> [Brief]
In the entries below, find the line with "Does the size, shape" and the line with "Frame 457, 00:05:04", then retype both and everything between them exactly. Do not copy the pictures.

> [Source records]
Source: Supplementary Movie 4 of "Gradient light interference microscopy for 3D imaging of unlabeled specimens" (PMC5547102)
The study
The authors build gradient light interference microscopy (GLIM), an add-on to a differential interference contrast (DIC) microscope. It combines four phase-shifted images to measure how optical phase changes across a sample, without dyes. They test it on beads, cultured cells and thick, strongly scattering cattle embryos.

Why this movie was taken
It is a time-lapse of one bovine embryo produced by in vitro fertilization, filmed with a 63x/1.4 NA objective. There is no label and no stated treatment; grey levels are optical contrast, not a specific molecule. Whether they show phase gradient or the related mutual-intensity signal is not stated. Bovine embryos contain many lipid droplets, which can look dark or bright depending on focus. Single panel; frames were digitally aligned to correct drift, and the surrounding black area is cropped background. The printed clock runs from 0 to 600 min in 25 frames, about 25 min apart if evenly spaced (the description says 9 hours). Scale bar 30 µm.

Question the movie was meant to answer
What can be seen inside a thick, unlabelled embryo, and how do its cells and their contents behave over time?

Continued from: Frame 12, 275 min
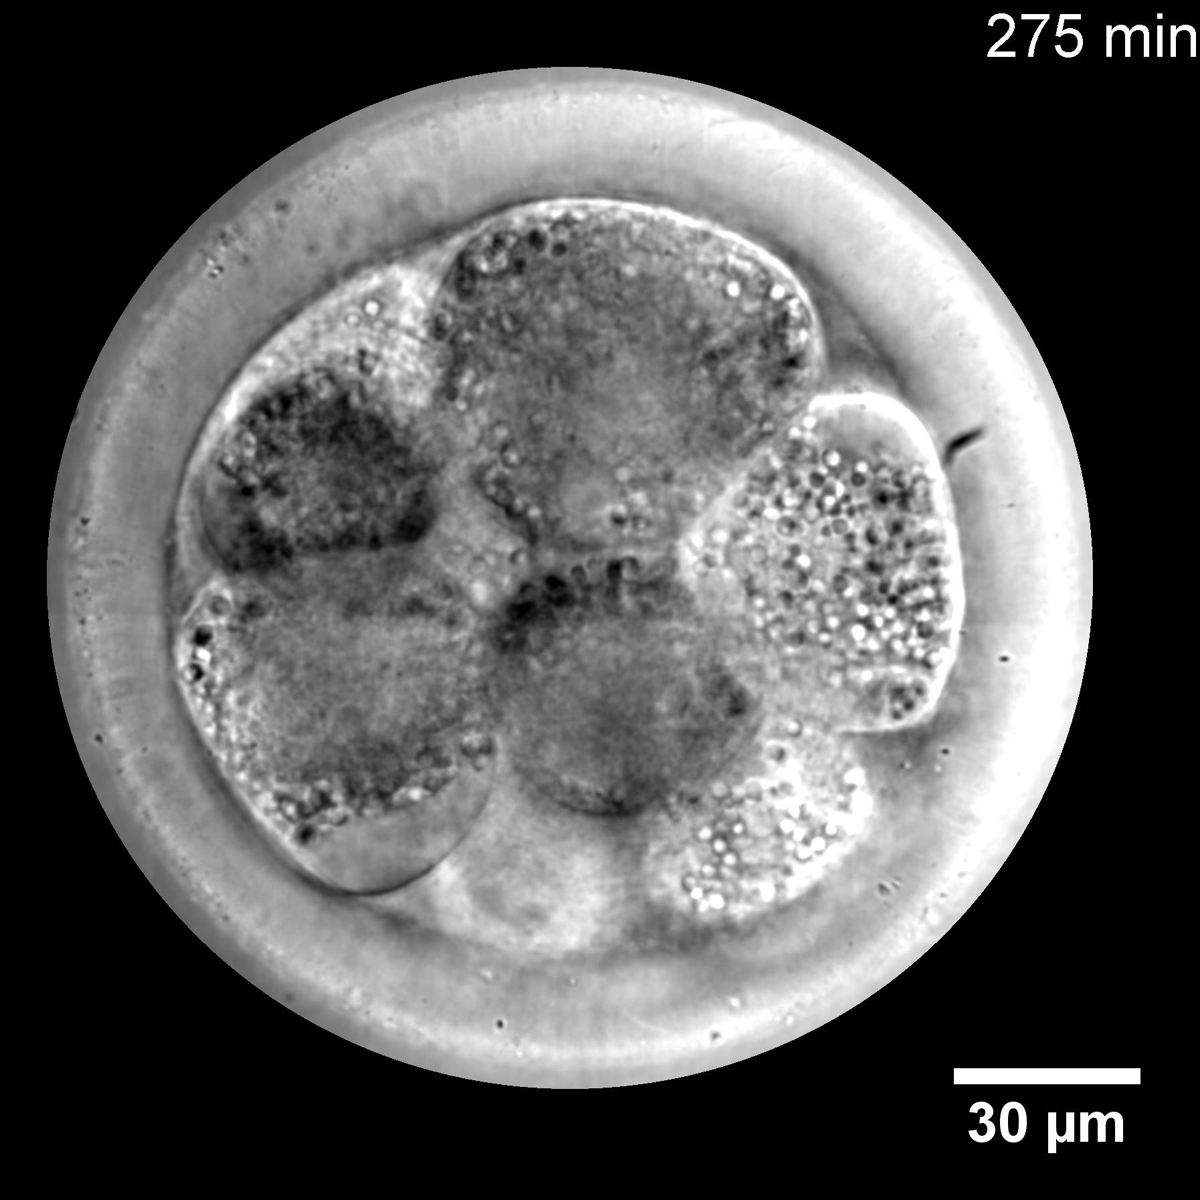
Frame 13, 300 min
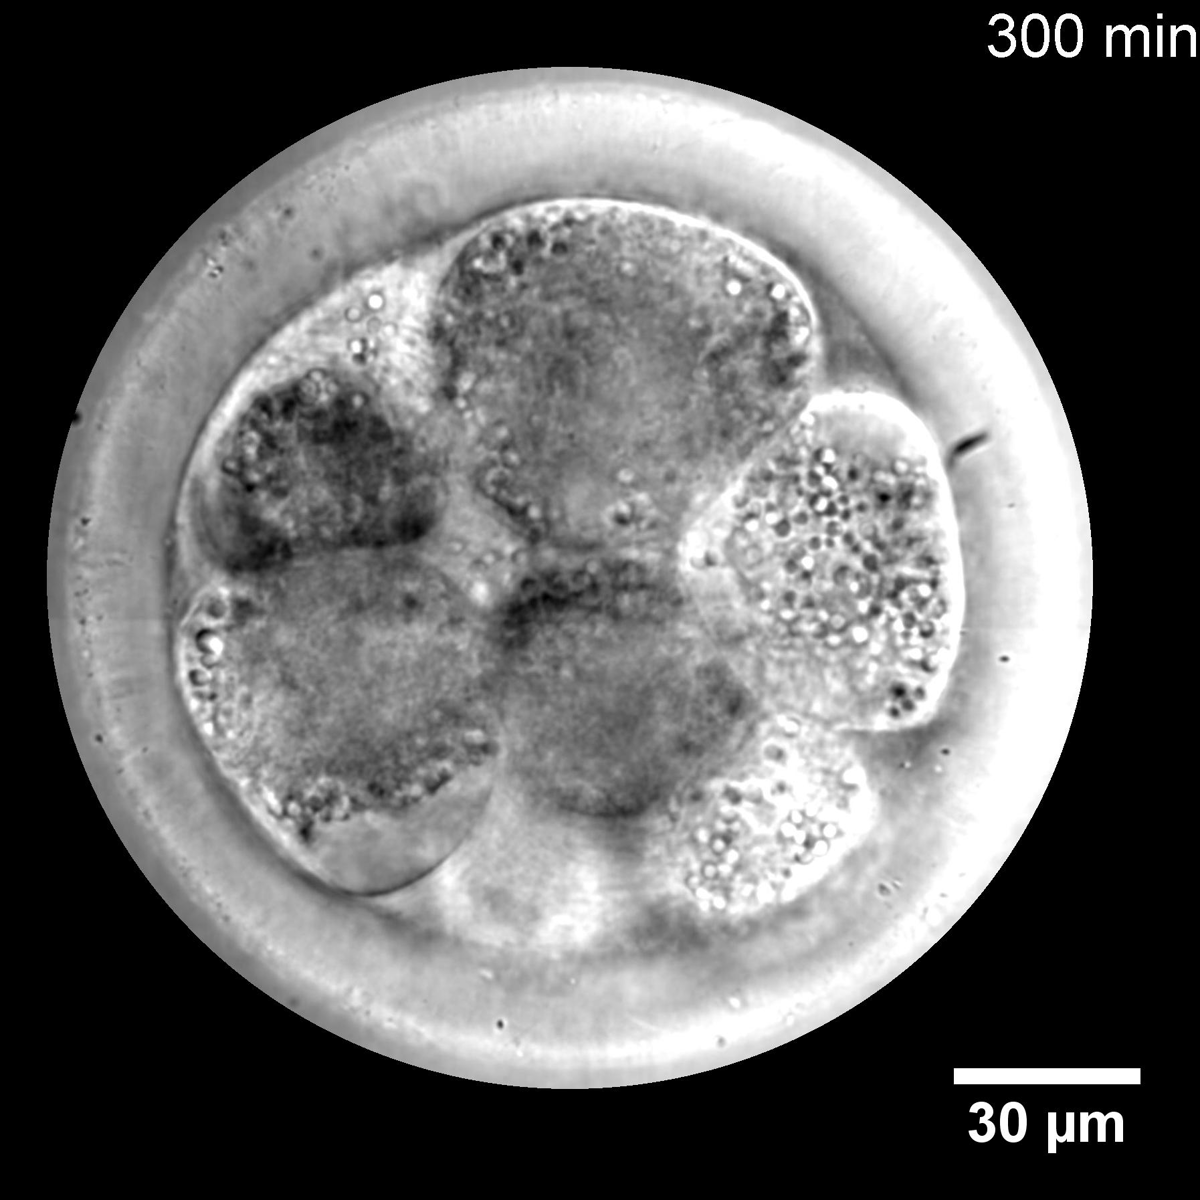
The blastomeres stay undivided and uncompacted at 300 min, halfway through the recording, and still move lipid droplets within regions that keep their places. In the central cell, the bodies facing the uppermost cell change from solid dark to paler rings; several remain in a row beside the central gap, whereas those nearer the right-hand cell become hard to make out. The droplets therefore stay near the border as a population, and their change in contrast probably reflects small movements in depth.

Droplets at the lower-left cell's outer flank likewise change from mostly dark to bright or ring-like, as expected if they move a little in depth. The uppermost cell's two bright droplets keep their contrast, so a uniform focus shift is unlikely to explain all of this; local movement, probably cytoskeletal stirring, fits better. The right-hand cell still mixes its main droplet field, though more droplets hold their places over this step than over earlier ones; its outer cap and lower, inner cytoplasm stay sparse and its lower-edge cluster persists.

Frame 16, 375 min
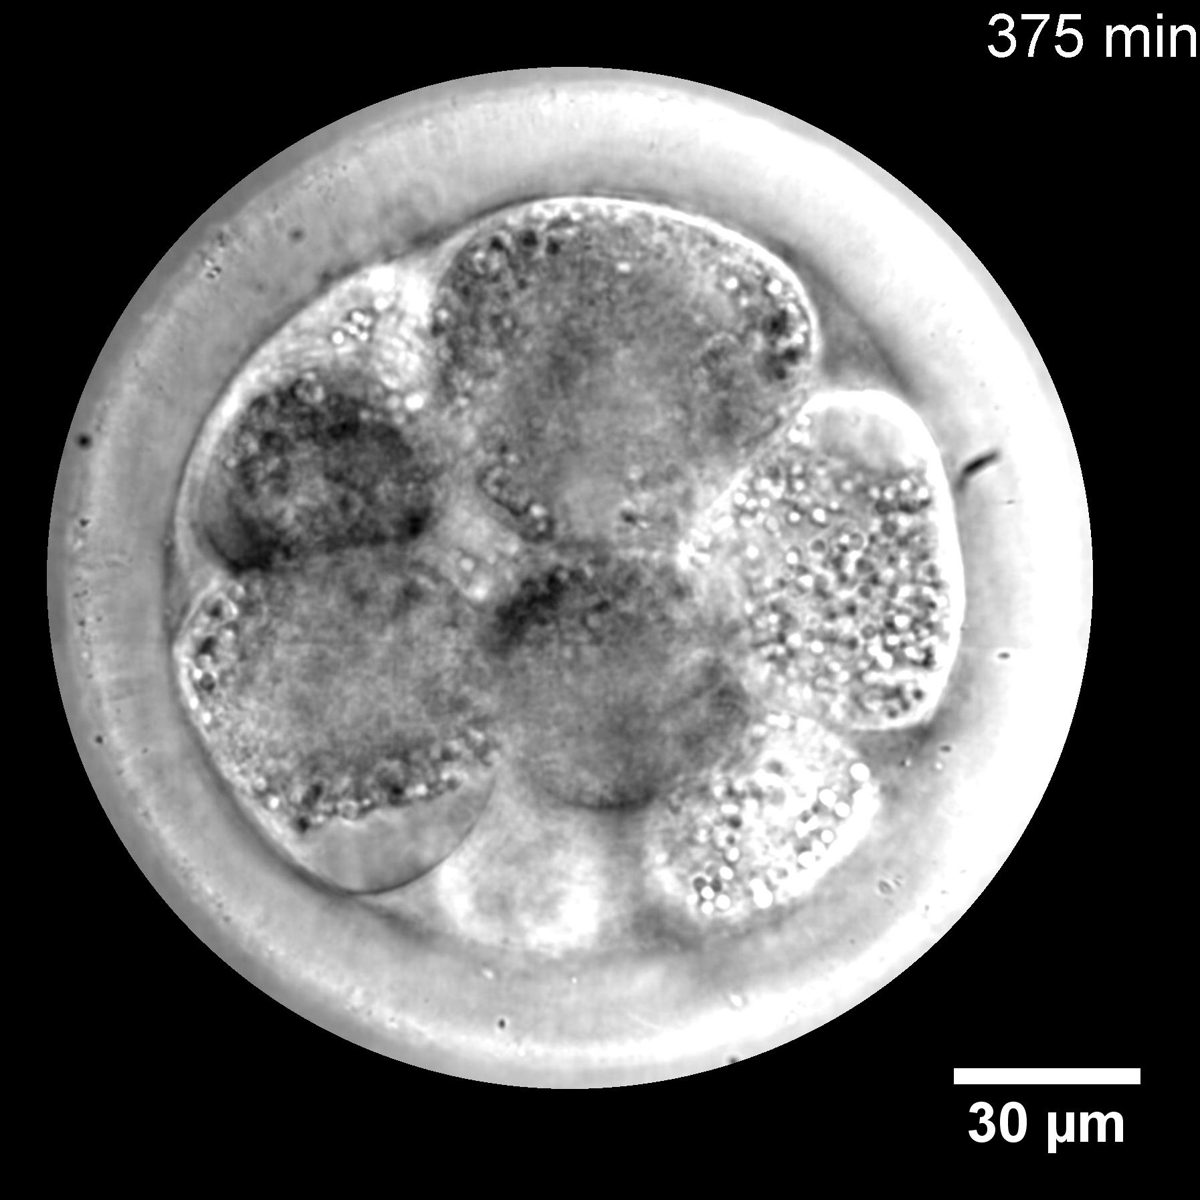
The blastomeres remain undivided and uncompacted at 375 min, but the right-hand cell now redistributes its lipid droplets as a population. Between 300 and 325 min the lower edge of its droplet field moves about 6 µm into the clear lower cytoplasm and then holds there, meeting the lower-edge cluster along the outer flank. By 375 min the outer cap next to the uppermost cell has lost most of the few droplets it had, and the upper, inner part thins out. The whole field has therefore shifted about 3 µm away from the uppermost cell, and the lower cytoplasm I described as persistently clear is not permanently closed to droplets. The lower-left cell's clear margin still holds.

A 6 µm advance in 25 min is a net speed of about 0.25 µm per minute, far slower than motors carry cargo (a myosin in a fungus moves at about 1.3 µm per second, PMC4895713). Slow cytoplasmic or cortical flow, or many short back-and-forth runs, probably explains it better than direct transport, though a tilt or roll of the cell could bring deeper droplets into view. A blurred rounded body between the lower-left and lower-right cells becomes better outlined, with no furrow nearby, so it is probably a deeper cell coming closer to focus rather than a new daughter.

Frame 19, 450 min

---

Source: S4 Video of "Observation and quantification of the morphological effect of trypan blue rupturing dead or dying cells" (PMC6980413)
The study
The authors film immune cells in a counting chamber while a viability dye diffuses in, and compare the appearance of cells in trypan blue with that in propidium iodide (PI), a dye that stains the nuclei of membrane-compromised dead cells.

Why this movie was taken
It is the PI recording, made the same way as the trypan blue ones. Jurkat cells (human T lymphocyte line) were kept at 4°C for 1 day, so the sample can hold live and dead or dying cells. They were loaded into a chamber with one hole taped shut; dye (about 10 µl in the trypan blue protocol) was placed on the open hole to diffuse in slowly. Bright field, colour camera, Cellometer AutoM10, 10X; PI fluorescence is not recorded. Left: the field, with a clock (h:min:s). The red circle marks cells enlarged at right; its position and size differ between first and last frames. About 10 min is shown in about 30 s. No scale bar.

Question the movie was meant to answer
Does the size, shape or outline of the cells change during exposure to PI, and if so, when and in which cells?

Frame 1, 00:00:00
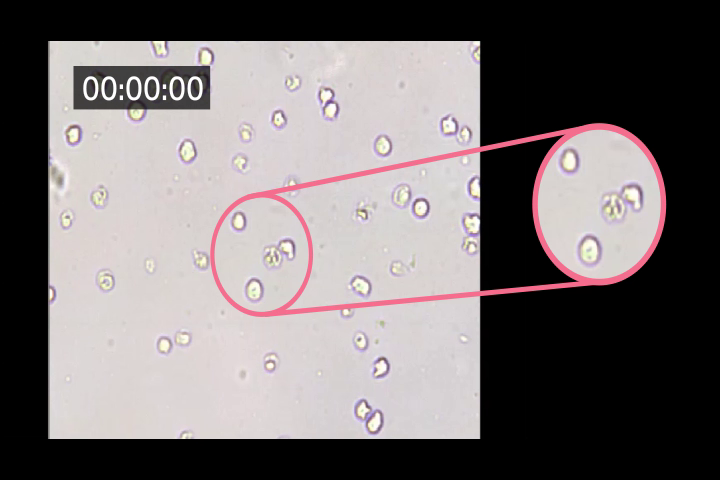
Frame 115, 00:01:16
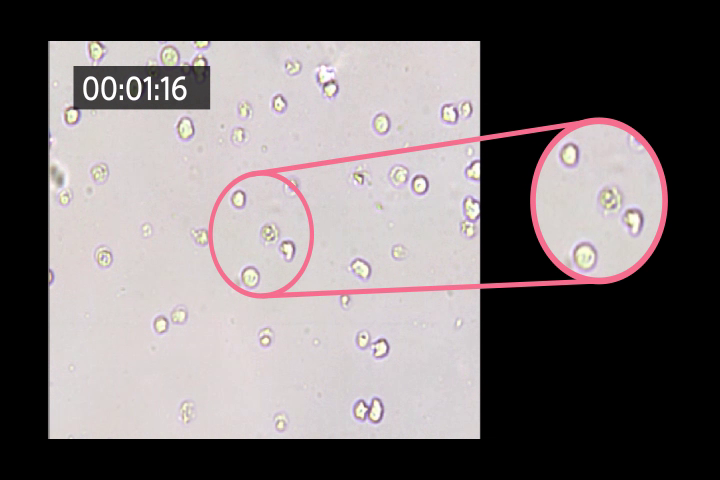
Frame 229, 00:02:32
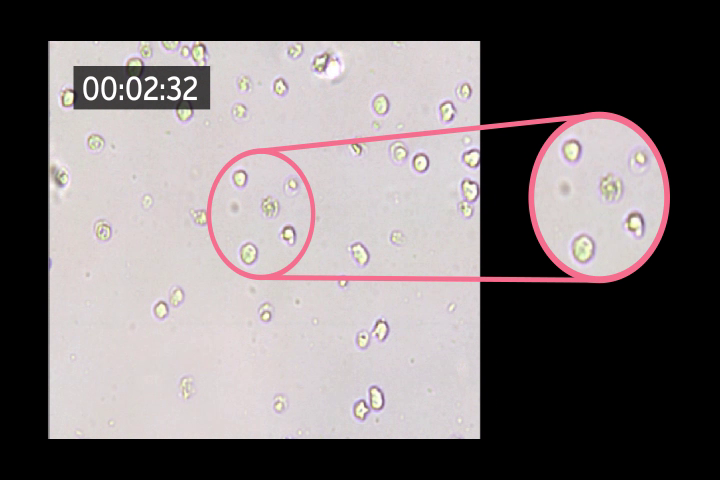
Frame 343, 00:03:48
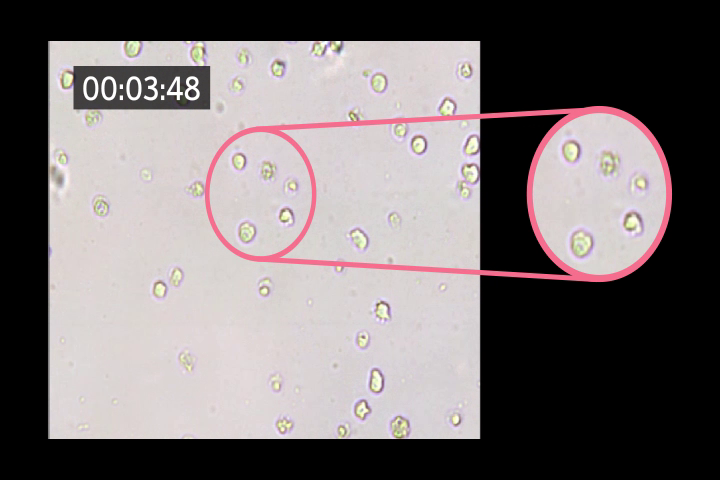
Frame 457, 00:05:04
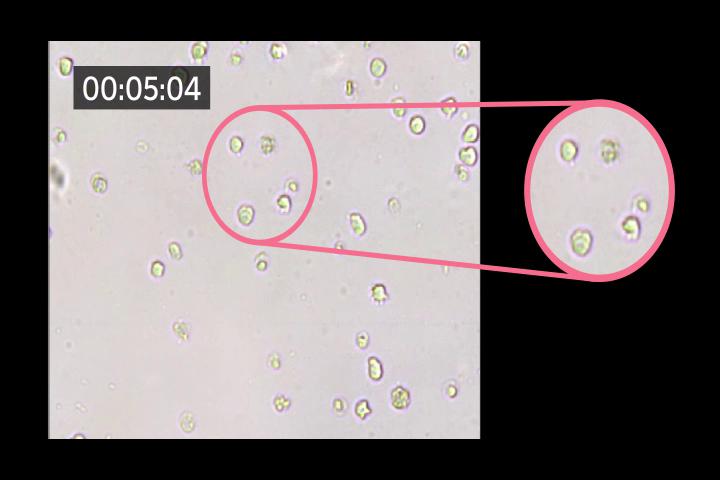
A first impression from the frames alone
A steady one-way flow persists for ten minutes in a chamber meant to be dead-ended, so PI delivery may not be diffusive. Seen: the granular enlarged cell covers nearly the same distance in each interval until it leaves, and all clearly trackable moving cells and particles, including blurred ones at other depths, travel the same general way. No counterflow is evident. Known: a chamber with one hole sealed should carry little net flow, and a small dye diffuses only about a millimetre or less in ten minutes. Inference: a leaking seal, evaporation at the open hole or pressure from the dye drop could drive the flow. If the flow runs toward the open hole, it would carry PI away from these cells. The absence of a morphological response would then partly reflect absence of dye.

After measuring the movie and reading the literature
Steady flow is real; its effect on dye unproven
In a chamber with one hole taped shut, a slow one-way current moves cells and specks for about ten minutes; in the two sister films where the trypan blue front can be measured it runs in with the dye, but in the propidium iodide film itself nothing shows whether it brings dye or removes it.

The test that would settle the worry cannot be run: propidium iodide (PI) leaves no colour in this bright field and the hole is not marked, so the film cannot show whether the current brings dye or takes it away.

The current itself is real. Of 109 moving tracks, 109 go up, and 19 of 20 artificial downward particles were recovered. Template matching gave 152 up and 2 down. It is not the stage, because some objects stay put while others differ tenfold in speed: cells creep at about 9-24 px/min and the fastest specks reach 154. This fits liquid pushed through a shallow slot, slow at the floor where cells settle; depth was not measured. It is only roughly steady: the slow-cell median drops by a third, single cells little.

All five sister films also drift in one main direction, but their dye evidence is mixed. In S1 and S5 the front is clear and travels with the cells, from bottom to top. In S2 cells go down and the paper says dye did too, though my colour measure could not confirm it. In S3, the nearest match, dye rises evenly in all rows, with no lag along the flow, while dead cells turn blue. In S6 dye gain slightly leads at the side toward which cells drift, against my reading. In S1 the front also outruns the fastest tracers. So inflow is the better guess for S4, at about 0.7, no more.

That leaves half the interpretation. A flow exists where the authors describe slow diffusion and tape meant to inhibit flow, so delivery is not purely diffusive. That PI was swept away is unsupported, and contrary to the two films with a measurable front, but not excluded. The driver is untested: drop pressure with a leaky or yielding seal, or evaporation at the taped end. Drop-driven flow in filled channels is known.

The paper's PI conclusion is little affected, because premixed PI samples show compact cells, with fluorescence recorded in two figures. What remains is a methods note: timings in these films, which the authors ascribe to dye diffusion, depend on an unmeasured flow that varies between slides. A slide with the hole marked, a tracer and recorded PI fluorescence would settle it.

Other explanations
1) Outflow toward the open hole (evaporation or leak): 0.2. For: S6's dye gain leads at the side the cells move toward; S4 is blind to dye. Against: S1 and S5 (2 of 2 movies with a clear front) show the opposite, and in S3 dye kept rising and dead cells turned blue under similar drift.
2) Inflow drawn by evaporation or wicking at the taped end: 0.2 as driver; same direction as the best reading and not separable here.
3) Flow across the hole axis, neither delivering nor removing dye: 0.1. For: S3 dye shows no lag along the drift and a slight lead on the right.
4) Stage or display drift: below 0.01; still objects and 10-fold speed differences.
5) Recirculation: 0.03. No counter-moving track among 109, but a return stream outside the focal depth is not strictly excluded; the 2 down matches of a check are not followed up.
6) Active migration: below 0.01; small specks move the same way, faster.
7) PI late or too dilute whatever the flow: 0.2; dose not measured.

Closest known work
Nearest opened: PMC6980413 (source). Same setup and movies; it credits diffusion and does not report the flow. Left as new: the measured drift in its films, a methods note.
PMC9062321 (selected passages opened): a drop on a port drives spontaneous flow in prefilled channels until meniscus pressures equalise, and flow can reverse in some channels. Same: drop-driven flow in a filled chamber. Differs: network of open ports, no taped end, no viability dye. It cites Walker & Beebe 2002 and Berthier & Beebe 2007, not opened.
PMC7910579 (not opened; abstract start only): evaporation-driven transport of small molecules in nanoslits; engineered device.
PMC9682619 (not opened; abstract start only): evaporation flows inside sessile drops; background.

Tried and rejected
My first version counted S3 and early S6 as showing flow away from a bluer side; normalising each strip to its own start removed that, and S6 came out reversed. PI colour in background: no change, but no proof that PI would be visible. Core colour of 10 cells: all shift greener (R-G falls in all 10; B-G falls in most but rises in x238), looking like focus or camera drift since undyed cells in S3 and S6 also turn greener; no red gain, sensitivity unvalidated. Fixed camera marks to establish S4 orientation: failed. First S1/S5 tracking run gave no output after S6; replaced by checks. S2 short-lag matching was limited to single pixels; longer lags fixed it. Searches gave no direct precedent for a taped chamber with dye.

> [Solution to the problem]
Does the size, shape or outline of the cells change during exposure to PI, and if so, when and in which cells?

Frame 1, 00:00:00
Frame 115, 00:01:16
Frame 229, 00:02:32
Frame 343, 00:03:48
Frame 457, 00:05:04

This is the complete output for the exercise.